- [WORK TASK]: Go through the records below line by line and report how many lines include "study", giving the number only.

[Start of Attachment]

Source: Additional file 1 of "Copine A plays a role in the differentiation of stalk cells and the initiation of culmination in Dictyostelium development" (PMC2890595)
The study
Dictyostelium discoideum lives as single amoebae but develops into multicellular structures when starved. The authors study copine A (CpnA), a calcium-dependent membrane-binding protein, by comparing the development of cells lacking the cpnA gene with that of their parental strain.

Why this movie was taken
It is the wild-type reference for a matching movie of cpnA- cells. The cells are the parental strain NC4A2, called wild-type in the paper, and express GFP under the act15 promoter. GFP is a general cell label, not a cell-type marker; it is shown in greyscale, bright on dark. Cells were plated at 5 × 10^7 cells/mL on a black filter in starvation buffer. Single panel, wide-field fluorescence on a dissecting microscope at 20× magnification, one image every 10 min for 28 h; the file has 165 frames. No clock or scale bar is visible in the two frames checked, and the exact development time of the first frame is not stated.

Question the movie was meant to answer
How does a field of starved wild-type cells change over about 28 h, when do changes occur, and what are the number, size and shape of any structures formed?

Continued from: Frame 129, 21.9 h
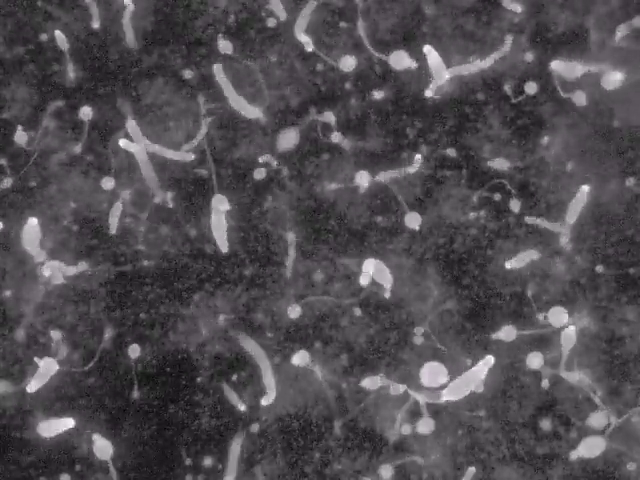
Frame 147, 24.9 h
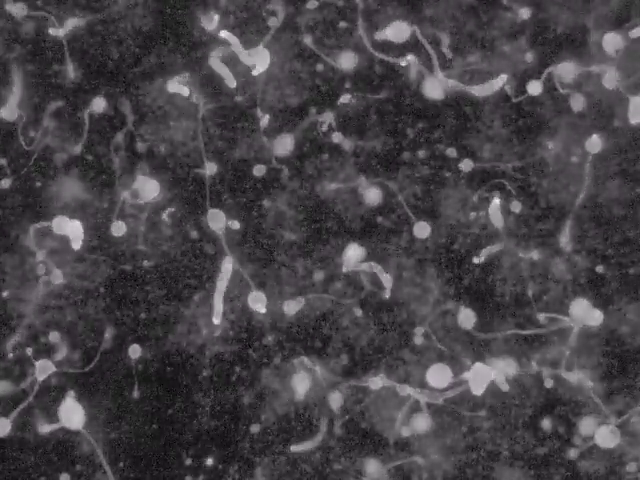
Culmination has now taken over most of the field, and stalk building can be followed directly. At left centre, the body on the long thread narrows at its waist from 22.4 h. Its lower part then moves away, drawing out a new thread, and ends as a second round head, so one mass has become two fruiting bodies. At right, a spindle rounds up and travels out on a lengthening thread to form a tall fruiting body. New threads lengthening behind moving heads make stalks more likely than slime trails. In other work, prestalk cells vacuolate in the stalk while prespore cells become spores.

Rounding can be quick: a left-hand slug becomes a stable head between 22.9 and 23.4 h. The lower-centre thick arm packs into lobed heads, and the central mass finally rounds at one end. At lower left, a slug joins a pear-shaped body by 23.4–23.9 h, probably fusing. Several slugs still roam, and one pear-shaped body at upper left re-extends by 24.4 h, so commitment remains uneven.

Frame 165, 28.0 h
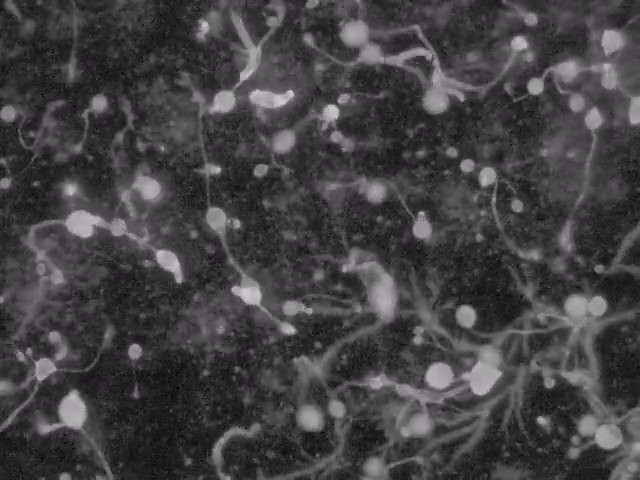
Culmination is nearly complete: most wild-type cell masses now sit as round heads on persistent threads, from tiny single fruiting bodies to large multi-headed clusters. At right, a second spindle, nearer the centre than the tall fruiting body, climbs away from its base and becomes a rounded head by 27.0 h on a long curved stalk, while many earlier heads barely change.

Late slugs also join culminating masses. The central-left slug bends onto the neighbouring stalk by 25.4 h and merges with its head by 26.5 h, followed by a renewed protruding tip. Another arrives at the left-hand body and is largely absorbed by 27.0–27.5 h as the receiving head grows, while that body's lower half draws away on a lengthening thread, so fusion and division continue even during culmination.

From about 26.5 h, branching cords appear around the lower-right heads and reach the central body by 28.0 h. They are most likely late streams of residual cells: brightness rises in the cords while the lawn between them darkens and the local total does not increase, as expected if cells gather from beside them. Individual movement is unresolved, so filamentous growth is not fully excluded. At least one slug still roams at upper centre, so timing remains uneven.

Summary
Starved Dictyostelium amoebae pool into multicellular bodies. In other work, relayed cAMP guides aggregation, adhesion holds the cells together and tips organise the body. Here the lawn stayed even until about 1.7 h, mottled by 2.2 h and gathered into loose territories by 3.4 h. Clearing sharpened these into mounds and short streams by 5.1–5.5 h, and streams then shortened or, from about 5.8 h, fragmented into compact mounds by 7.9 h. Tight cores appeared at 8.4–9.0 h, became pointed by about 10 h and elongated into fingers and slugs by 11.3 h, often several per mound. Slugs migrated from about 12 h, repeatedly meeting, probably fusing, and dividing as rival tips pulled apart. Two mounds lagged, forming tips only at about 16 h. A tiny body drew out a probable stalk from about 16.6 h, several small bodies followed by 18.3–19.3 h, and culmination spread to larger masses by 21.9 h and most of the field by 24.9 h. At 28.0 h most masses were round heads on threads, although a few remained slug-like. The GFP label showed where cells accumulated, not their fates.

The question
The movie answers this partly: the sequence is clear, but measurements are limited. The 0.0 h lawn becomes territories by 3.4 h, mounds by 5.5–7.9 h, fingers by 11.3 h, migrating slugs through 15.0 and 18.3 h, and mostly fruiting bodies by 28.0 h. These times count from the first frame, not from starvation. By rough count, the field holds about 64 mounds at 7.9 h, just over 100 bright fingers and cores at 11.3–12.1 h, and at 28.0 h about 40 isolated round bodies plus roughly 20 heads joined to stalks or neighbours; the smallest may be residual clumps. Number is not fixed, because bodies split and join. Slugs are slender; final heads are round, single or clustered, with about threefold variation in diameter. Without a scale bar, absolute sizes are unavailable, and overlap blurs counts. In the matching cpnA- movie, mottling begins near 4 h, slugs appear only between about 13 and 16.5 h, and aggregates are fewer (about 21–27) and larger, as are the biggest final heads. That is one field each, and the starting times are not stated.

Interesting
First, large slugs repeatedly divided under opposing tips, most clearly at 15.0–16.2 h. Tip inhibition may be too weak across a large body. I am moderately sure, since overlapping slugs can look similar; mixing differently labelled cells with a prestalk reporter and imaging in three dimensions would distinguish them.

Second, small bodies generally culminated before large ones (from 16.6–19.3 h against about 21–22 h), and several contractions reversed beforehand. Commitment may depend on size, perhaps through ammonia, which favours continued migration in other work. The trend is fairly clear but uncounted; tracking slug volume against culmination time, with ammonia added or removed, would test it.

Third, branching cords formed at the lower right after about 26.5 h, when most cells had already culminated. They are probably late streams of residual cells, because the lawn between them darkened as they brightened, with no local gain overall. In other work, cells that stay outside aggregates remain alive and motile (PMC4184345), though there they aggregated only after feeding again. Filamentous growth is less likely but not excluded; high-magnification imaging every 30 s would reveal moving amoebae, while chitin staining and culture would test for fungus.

[End of Attachment]

- [RESULT]: 2